The problem. Copy out every line of the data where the word "cycle" is found.

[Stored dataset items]
☆ ☆ ☆

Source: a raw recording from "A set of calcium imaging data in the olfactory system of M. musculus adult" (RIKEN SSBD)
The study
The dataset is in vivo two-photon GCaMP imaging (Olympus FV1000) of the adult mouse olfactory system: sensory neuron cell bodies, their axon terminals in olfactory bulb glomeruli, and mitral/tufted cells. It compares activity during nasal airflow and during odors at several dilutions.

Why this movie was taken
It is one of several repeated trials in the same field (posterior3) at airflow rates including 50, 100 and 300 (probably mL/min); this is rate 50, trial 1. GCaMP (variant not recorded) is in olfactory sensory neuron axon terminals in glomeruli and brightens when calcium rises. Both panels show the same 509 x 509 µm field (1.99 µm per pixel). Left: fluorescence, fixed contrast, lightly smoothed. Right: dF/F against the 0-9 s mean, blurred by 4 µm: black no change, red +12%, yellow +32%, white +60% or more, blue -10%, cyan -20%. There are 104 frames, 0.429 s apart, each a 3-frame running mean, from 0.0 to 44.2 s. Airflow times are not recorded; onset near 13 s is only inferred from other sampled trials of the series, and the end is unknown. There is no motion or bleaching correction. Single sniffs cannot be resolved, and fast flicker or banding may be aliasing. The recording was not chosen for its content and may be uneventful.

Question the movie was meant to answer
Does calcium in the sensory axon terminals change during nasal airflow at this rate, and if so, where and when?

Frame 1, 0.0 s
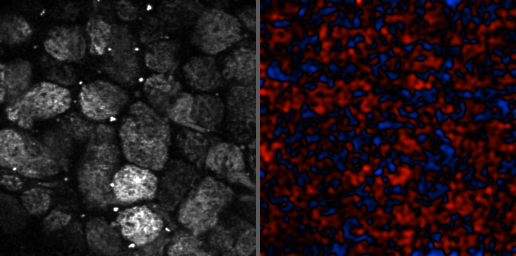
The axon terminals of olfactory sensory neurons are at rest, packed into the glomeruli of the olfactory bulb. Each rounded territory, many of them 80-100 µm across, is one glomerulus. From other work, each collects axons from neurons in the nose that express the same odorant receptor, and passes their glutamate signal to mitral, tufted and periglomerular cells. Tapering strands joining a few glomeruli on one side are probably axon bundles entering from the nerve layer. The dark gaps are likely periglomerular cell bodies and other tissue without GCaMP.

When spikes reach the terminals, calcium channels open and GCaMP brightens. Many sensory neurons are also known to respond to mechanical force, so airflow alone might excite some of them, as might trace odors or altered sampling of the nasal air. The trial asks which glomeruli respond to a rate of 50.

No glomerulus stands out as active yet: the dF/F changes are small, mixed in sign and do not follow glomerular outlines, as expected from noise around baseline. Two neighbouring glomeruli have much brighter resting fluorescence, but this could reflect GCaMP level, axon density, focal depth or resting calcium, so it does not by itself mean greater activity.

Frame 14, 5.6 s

☆ ☆ ☆

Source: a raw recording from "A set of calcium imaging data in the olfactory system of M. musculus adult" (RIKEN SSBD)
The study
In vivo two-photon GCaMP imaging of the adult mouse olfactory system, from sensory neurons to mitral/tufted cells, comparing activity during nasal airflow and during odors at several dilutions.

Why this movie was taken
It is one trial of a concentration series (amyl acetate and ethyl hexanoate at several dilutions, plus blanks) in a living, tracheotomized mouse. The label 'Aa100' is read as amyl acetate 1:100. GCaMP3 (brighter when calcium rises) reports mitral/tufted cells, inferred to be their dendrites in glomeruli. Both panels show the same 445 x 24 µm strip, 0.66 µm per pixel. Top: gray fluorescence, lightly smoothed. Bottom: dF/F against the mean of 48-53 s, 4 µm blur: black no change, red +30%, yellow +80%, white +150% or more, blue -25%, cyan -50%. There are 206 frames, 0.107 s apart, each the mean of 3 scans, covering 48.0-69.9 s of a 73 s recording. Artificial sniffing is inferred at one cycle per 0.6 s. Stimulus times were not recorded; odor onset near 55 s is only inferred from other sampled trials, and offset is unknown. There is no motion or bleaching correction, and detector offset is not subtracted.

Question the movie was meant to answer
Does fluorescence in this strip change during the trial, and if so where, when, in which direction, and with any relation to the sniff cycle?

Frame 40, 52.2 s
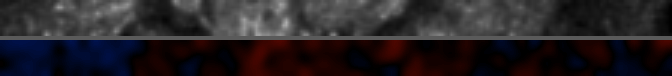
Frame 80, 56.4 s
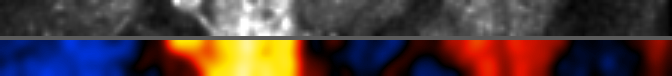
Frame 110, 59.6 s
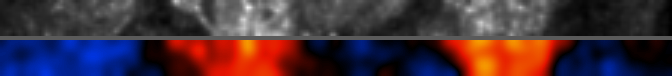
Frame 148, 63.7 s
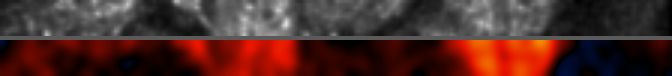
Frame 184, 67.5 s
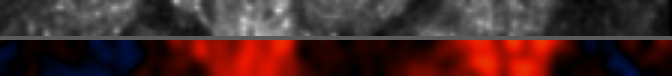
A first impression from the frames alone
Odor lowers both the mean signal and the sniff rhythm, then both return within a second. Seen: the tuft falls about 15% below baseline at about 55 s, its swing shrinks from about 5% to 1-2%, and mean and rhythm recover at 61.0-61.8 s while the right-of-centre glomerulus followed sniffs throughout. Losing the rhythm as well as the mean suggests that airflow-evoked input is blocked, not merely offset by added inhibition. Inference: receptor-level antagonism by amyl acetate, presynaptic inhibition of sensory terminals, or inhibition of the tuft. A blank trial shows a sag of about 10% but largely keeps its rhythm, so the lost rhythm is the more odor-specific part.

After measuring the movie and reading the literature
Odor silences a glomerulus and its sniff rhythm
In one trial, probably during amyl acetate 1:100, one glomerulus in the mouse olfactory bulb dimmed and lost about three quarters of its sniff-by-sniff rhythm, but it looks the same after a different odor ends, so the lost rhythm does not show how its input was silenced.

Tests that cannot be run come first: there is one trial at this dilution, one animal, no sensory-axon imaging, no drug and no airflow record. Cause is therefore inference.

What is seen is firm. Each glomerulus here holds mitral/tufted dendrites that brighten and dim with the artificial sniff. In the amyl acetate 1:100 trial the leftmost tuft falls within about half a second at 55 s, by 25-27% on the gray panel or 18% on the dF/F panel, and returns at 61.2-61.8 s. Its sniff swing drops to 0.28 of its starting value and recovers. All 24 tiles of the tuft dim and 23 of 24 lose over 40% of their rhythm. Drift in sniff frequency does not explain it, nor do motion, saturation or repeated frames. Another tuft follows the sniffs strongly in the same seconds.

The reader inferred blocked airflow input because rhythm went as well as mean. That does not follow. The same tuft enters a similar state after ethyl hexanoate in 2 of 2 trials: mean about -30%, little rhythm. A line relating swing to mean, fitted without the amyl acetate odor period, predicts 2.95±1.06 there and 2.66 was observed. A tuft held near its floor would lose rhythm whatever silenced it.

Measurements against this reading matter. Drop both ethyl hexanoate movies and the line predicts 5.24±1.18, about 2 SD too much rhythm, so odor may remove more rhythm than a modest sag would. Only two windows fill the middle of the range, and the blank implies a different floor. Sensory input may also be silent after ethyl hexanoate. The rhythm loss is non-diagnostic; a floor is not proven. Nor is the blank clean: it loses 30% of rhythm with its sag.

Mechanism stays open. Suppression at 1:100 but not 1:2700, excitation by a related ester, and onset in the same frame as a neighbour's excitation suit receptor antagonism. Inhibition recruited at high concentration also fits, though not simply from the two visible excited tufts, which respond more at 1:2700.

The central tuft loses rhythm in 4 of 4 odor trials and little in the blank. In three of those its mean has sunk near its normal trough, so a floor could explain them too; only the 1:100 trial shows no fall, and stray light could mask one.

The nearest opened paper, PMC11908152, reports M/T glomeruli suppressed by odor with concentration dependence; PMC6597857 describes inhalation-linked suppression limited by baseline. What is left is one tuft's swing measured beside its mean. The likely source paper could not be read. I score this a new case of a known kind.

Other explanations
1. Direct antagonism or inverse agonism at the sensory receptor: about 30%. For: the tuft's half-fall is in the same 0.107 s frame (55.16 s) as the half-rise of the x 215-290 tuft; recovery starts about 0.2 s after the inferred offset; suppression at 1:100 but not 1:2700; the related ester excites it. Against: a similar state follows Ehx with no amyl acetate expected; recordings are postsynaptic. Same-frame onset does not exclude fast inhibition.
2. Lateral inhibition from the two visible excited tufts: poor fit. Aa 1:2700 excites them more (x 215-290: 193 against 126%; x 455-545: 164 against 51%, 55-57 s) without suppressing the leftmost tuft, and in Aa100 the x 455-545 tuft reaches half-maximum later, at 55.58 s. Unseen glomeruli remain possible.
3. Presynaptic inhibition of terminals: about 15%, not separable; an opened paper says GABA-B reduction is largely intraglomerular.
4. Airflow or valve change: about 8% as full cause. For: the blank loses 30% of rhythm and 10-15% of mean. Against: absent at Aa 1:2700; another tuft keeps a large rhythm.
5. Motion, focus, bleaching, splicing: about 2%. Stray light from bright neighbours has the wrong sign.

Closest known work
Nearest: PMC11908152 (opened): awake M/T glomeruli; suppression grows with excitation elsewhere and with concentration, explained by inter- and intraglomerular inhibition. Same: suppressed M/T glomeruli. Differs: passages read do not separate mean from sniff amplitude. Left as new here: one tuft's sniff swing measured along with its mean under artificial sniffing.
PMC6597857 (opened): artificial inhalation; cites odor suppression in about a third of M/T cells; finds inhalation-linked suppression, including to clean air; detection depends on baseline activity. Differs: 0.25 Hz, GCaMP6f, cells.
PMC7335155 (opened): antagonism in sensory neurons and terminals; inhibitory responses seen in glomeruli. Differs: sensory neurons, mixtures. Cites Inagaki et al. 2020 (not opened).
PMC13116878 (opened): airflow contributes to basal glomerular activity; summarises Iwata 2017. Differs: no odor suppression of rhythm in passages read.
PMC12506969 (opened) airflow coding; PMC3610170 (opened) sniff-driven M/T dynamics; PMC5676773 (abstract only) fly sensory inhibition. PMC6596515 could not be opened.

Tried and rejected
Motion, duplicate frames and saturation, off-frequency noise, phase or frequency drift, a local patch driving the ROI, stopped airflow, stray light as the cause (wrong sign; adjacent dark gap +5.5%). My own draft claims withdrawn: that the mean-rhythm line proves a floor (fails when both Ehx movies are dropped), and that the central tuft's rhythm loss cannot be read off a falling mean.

☆ ☆ ☆

Response area.
It is one trial of a concentration series (amyl acetate and ethyl hexanoate at several dilutions, plus blanks) in a living, tracheotomized mouse. The label 'Aa100' is read as amyl acetate 1:100. GCaMP3 (brighter when calcium rises) reports mitral/tufted cells, inferred to be their dendrites in glomeruli. Both panels show the same 445 x 24 µm strip, 0.66 µm per pixel. Top: gray fluorescence, lightly smoothed. Bottom: dF/F against the mean of 48-53 s, 4 µm blur: black no change, red +30%, yellow +80%, white +150% or more, blue -25%, cyan -50%. There are 206 frames, 0.107 s apart, each the mean of 3 scans, covering 48.0-69.9 s of a 73 s recording. Artificial sniffing is inferred at one cycle per 0.6 s. Stimulus times were not recorded; odor onset near 55 s is only inferred from other sampled trials, and offset is unknown. There is no motion or bleaching correction, and detector offset is not subtracted.
Does fluorescence in this strip change during the trial, and if so where, when, in which direction, and with any relation to the sniff cycle?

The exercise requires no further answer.